現在陸過單是一門步法技巧,就讓他承受了無窮的壓力,拋出底牌捍衛榮譽。
“寒槍動八方!”漫天的槍影仿佛從四面八方襲來,把陸過的所有進退方向都鎖定了,這一門戰技,配合冰系的法術,更加發揮出可怕的威力,每一槍好像都可以洞穿對手,一瞬間仿佛就能把陸過刺成千瘡百孔。
“好槍法!小峰這一招,已經有幾分槍意了,前面槍頭吐息一尺,銳不可擋,任何法盾在他面前都只是白紙一張,一捅即破,看這小子如何應對吧。”周昌義雙目精光一閃,忍不住讚道。
其他人也紛紛點頭,面露喜色。
但馬上,他們的神色就凝滯了,只見陸過,有如槍尖上飛舞的迷蝶,不管槍指向哪裡,它也只是纏粘在槍尖上,隨之而動,槍尖永遠刺不到它。
“好身法!”鳳丹丹秀眉一場,脫口讚道。
“有兩把刷子。”周昌義吐一口氣,不得不承認,就算他面對這一招槍訣,也必須以硬碰硬接下,而這個小子,竟然是視若無睹,輕描淡寫的就隨槍而動,讓槍訣悉數落空,這種眼力與身法的配合,若不是比對手高出一個層次以上,絕對不敢施展的。
“寒槍震雲霄!”下一招梁峰改變打法,一槍緩緩刺出,但是槍尖仿佛無影無跡,竟是在高速的震動,讓人捕捉不到軌跡,威力反而是更加驚人。
據說此槍訣練得極至,能一槍把一塊巨石震成粉末,把一座高山震出一個大洞,把一團雲震散無蹤,把一隻妖獸震得內髒破碎而外表完好。
“這一招不錯!”冷言笑難得的讚了一聲。
梁峰不愧是成名的弟子,這一式槍法,已經對得起他現在的名聲,對面的陸過,這次也不敢輕視,沒有選擇硬接,而是閃電般退後。
空氣中傳來一聲爆鳴,好像刺破一個大氣球般。
一招退敵,梁峰瞬間氣勢大增,毫不猶豫的再次使出相同一招,目標直指陸過。
一退,再退,陸過神色平靜,雙手依然垂下,不執一物。
梁峰氣勢如虹, 第三槍同樣刺出,越來越快,勢不可擋。
“同一招式,不要連使三次。
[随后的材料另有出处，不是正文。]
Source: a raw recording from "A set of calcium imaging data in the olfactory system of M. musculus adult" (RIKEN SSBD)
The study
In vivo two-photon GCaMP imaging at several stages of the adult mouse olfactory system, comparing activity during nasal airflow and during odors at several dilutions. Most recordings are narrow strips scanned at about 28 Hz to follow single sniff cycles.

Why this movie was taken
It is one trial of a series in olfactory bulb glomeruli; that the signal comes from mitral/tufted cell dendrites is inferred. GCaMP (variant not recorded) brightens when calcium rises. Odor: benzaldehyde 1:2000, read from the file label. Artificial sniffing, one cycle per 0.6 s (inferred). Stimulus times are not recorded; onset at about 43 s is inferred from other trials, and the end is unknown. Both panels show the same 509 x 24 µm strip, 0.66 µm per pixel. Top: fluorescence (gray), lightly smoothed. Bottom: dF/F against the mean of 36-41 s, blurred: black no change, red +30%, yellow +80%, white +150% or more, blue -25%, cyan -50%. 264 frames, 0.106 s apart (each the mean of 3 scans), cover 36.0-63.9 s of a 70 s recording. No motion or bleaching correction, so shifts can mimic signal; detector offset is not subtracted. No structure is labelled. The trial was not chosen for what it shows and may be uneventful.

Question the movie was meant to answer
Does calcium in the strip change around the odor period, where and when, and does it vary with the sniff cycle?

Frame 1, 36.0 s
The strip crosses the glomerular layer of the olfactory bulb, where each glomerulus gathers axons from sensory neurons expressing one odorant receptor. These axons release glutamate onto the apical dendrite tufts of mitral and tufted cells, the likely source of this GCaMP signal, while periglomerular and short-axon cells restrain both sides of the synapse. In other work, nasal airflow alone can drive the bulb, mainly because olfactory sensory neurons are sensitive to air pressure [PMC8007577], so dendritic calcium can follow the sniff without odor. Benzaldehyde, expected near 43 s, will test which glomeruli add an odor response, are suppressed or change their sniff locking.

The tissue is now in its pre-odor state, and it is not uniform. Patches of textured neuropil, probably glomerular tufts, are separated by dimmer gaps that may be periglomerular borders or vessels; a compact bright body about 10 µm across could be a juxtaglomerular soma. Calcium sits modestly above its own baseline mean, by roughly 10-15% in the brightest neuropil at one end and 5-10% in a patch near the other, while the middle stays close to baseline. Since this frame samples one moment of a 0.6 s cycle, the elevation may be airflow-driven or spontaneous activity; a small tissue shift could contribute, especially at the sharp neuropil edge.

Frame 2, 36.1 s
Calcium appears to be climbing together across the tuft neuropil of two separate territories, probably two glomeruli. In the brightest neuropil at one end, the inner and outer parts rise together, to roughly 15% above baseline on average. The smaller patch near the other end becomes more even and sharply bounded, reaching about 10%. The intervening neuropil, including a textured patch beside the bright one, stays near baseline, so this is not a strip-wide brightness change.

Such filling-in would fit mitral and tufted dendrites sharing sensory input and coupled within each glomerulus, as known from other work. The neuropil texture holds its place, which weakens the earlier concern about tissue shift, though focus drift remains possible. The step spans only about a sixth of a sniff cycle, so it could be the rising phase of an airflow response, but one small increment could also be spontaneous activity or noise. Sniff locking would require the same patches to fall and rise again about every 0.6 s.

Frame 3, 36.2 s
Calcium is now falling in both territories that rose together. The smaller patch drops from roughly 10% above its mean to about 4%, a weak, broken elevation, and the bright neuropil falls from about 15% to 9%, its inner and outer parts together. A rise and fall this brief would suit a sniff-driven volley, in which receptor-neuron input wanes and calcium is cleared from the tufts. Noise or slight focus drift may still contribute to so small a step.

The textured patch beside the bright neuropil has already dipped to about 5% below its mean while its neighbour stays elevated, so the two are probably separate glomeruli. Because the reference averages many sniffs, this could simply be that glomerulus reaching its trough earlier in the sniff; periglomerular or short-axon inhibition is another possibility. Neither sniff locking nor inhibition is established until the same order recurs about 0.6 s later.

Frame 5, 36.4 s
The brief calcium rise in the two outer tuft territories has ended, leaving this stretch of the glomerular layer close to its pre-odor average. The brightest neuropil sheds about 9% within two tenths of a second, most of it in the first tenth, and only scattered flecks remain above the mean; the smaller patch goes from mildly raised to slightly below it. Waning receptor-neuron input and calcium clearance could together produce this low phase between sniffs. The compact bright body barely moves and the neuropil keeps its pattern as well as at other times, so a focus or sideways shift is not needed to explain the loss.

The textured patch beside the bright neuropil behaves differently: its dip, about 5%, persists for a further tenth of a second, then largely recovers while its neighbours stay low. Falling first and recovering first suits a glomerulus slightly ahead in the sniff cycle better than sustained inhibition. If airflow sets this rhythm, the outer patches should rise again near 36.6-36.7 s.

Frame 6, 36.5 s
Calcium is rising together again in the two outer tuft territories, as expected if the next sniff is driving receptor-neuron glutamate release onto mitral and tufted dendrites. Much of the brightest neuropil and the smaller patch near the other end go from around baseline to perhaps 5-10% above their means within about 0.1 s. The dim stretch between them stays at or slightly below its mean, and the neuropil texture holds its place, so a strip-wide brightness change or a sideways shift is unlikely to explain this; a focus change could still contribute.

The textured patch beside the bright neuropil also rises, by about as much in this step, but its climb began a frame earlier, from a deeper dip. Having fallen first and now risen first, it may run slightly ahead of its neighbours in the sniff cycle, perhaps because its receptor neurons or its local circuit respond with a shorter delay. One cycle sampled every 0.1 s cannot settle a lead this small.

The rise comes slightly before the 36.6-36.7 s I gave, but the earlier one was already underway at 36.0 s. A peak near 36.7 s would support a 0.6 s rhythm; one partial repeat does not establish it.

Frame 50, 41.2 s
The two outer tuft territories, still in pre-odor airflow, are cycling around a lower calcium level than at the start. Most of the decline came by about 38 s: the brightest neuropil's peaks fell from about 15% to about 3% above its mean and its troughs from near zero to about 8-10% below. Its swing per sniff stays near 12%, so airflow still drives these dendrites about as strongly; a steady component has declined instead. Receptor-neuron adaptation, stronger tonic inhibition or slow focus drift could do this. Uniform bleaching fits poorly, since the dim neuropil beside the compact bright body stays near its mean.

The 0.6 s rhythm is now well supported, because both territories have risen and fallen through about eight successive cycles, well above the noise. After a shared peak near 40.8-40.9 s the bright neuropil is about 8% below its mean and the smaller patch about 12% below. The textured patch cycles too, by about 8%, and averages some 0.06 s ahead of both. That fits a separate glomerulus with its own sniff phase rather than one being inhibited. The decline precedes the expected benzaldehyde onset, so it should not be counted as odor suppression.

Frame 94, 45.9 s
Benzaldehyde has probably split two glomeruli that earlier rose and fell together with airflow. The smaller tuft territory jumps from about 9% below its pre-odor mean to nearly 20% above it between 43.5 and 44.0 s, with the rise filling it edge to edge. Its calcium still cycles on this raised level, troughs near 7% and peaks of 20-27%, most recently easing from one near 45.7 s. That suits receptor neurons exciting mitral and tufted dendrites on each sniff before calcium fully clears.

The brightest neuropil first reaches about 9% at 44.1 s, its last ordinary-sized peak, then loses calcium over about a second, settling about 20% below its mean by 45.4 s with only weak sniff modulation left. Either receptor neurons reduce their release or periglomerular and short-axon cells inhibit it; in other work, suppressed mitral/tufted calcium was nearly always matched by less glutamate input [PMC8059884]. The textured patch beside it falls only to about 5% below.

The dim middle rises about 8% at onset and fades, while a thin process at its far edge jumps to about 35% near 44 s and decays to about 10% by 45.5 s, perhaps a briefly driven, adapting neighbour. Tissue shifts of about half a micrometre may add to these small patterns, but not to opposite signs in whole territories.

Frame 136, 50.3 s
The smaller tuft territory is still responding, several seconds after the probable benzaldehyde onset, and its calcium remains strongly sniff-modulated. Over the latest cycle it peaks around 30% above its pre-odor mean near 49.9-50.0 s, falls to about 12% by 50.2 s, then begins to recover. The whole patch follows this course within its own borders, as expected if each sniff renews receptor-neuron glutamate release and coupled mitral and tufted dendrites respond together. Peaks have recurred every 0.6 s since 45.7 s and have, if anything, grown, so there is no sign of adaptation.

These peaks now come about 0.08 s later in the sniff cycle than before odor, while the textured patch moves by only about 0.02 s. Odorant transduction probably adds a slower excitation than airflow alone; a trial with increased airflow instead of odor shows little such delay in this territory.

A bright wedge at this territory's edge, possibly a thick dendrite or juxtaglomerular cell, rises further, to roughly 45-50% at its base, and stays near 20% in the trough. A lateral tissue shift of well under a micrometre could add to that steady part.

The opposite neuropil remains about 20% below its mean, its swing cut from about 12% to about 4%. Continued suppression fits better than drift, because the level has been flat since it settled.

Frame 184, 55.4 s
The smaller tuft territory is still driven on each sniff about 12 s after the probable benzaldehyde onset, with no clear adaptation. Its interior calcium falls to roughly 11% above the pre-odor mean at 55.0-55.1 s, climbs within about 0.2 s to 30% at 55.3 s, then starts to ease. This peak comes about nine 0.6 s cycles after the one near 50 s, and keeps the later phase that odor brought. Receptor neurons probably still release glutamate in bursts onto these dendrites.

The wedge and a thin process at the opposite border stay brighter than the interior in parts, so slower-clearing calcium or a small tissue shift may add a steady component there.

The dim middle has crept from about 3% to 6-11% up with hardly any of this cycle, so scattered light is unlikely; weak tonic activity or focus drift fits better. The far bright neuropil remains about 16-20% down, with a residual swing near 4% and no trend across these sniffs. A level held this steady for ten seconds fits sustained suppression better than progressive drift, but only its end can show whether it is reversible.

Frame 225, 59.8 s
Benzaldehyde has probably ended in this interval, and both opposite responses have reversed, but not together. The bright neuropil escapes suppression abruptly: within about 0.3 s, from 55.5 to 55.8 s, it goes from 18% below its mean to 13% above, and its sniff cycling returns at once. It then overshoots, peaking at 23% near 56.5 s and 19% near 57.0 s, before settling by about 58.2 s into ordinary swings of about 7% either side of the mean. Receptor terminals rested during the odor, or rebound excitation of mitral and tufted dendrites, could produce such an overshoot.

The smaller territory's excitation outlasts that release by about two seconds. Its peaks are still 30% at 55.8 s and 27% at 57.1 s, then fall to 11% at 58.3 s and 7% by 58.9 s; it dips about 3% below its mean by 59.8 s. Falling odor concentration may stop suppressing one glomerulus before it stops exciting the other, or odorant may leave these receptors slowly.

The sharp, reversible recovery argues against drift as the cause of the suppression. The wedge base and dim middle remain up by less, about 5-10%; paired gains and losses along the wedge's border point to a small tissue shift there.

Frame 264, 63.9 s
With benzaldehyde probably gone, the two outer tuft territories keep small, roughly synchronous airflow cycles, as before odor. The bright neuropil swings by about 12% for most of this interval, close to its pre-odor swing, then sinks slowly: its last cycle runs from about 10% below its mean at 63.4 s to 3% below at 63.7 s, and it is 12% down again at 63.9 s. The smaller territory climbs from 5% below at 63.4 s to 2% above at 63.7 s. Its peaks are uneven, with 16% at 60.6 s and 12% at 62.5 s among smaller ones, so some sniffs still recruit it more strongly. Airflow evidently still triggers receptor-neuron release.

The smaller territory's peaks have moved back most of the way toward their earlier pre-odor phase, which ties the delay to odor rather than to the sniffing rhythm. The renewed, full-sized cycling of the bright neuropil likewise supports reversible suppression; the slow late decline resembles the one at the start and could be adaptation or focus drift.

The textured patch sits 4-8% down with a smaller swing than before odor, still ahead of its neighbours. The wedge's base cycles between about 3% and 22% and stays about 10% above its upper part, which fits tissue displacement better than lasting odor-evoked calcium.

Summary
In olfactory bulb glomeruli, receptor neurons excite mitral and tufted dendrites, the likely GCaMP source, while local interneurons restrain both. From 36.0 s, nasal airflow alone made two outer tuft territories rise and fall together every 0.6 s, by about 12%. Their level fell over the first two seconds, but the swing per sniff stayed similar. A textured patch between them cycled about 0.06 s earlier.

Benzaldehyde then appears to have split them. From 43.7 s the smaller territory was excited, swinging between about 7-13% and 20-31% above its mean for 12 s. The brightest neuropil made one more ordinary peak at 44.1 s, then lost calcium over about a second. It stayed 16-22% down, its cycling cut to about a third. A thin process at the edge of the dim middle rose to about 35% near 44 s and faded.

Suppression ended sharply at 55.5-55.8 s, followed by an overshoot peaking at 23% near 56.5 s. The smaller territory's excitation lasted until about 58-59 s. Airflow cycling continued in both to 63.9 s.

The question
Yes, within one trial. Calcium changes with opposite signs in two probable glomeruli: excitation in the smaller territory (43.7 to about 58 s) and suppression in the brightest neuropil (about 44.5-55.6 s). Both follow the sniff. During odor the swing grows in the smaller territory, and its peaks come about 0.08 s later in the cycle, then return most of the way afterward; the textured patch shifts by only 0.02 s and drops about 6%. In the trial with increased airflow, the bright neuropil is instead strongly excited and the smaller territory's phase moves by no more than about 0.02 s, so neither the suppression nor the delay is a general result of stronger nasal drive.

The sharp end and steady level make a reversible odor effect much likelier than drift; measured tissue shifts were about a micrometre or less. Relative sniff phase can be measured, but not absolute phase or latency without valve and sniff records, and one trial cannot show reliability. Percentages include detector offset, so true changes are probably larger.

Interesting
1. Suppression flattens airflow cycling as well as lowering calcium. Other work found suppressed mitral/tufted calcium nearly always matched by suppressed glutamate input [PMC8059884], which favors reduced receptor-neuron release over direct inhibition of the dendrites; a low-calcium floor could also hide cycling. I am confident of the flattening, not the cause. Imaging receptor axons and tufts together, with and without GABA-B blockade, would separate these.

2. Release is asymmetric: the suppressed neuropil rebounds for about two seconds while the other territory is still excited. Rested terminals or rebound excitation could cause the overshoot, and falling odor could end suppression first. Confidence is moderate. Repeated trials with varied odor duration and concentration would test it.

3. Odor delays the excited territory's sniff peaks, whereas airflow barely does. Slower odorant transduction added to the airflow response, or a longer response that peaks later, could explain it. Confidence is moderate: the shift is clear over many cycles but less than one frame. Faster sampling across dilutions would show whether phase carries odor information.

結束了。”冷言笑忽然歎了一聲。
眾人愕然,正要發問,卻見場中形勢陡然一變,一直閃退的陸過,這次竟然不閃不避,反而迎著槍尖撲去,一瞬間,大家仿佛看到他被一槍刺了個通透,心中都忍不住倒吸一口冷氣,正感覺疑問,場上兩人身影忽然凝滯不動了。
眾人這才看清楚,那把冰霜長槍,只是從陸過腋下穿過,而陸過手中一把黑色無光匕首,已經順著槍身而上,貼近梁峰,一瞬間不知劃出多少刀,唯一能看到的,是梁峰身上那天霜戰鎧,正在裂開一條條細縫,然後紛紛脫落,有如解體般,一片不剩,最終,匕首抵在了梁峰頸部大動脈,兩人就如冰雕一般,凝滯不動了。
周昌義等人隻覺一股寒意從腳底生起,他們剛才,竟然沒有看清這個人怎樣出手的。
隻停了一秒,陸過便收了匕首,一下子不知藏在了哪裡,依然是兩手空空的退後,站立在場中,等候裁判宣判結果,而梁峰,則面如死灰的呆木原地,手中的寒冰槍,寸寸碎裂掉落,最後只剩下一團白色並帶著絲絲金屬光澤的霧團,縈繞在手腕部位,這便是他的秘密武器,寒玉銀槍,寶器級別的武器,可以完美的融入他凝聚的冰槍,讓別人以為這只是一支法力凝聚的槍,從而受騙上當。
但現在,在實力差距面前,一切詭計陰謀也變得蒼白無力。